Bvlgari : Italian creativity meets Swiss watchmaking creativity …

Octo Solotempo

Case : 18K pink gold (or solid steel), screw-locked crown in 18K pink gold or steel with ceramic inlay, transparent sapphire crystal caseback, water-resistant to 30m Diameter : 38mm Movement : self-winding mechanical movement (in-house Solotempo caliber with 42h power reserve), bidirectional oscillating weight mounted on ceramic ball bearings, Côtes de Genève, snailed and sandblasted finish, beveled and polished bridge rims, circular satin-brushed wheels, burnished pivots, chamfered pivot- and screw-holes, polished convex screw heads Functions : hours, minutes and seconds, date (instant date change with stop-seconds device)  Dial : white or black lacquered Strap : alligator leather strap or steel (or gold) bracelet with folding clasp

 

Bvlgari Roma Finissimo 

Case : 18K pink or yellow gold or steel, sapphire back, crown set with a ceramic dot, water-resistant to 30m Diameter : 41mm Movement : mechanical manual-winding (ultra-thin Caliber BVL 128, 65h power reserve), adorned with Côtes de Genève motif and circular graining Functions : hours, minutes, small seconds, power reserve on the back Dial : black lacquered for the “collectors” version in yellow gold, opaline silver-toned for the pink gold version, polished black lacquered for the steel version Strap : black alligator leather, pin buckle in yellow or rose gold or steel Limited series : 100-piece yellow gold edition

For the past two years, the helm of the Bvlgari ship has been entrusted to captain Jean-Christophe Babin, CEO of the Bvlgari Group, who has placed his watchmaking and industrial experience as well as his marketing flair in the service of all skills exercised by the cult brand.

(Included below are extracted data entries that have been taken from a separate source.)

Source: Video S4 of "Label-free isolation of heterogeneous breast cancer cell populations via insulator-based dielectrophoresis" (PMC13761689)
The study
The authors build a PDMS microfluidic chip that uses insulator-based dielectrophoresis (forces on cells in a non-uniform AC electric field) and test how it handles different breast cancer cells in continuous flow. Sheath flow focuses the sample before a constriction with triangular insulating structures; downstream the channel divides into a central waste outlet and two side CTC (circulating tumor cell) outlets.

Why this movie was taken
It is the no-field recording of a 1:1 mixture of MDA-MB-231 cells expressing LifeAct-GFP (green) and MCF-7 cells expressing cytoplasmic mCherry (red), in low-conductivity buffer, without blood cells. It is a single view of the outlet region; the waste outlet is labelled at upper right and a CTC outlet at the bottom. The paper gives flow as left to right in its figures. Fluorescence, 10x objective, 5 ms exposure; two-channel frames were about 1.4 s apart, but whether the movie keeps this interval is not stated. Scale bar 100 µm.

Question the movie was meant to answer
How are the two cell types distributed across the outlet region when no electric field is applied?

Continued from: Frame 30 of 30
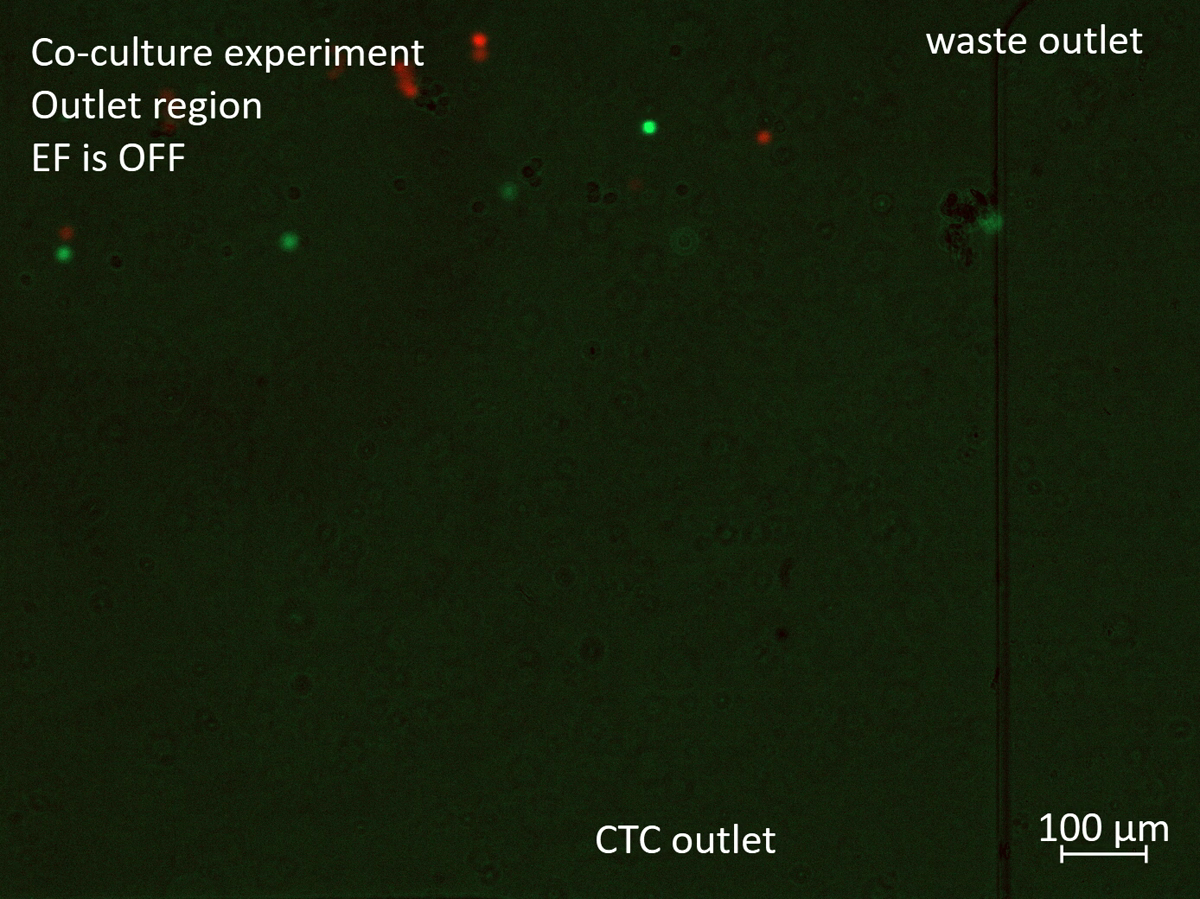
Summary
Detached MDA-MB-231 (LifeAct-GFP) and MCF-7 (mCherry) cells cannot crawl in suspension, so laminar flow carries them. Sheath flow probably sets each cell's lateral position, and with the field off no dielectrophoretic force should shift it. Times are given as frames; the movie lasts roughly 40 s if the 1.4 s interval was kept. Transmitted light shows only with the GFP exposure, and no mCherry cell has a dark body at its position, so the two reporters are recorded at different moments.

From frame 1 to 30 both lines shared the band leading to the waste outlet, lying closer to its entrance downstream. Nearly every frame brought a new set of cells, so individual paths could not be followed. The mix swung between frames (MCF-7-rich at 11, MDA-MB-231-rich at 12) no more than chance arrival predicts, with a slow drift toward MCF-7. Singles, MCF-7 clusters and outsized bodies (17, 21, 23) all travelled in the band. Blurred cells strayed about 90-230 µm beyond it in roughly half of the frames, about a dozen sightings of each line. One MDA-MB-231 cell appeared on the CTC outlet side at frame 22 and was gone in the next frame. One GFP cell stayed trapped at the outlet wall throughout.

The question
Without the field, both lines are intermingled in one band on the waste side, and the CTC side is nearly free of fluorescent cells. The movie answers this clearly for the qualitative distribution (frames 1, 12, 18, 24 and 30). The lines take the same lateral position along most of the band; only close to the waste entrance do the GFP cells lie about 30 µm farther from it. Frame 22 shows that leakage can occur, and the strays show weaker escape from focusing. In the companion field-on recording of this outlet (Video S3), both lines and the dark bodies lie mostly at the CTC side, so the contrast is large. Upstream with the field off (Video S2), the cell stream runs about 200 µm off the constriction axis, so focusing is not perfectly central. The movie answers only partly for numbers: cells turn over between frames, the waste mouth is largely out of view, and only one CTC outlet is seen.

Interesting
1. MCF-7 signals are more often lobed, elongated or large than MDA-MB-231 signals (41 of 142 against 14 of 132 bright ones; frames 9, 21, 24). This fits functional E-cadherin in MCF-7 and its absence in MDA-MB-231 (PMC6875428), or incomplete dissociation. I am fairly confident of the difference, less of its cause. Counting cluster sizes before loading, with and without calcium chelation or E-cadherin-blocking antibody, would test it.

2. GFP and mCherry signals sometimes touch or overlap (frames 16, 18, 21, 30), but no more often than when frames are mismatched, as expected from exposures at different moments. The movie therefore gives no evidence for adhesion between the lines. GFP cells touching a dark body in the same exposure (9, 25) are better candidates, with low confidence. Simultaneous two-channel, high-speed imaging would decide.

3. Dark round bodies, single or grouped, travel in the band (frames 13, 19, 24) about as numerously as mCherry signals (218 and 246 detections). They are probably MCF-7 cells seen in the GFP exposure without their mCherry, and their shift to the CTC side with the field on supports their being cells. Confidence is fairly high that they are cells, moderate that most are MCF-7, since GFP-poor MDA-MB-231 would look the same. A nuclear dye with simultaneous imaging, plus flow cytometry of each line, would decide.

The repercussions on ladies’ and men’s watch collections are proving impressive, with a range that has been considerably reinforced. Between the brand’s thinnest tourbillon and the 40th anniversary of the Bvlgari Roma line, this tireless traveller who divides his time between Rome and the shores of Lake Geneva agreed to answer a few questions for GMT.

 

In what respect would you say the new Bvlgari collections mark a turning point in the brand’s watchmaking history ?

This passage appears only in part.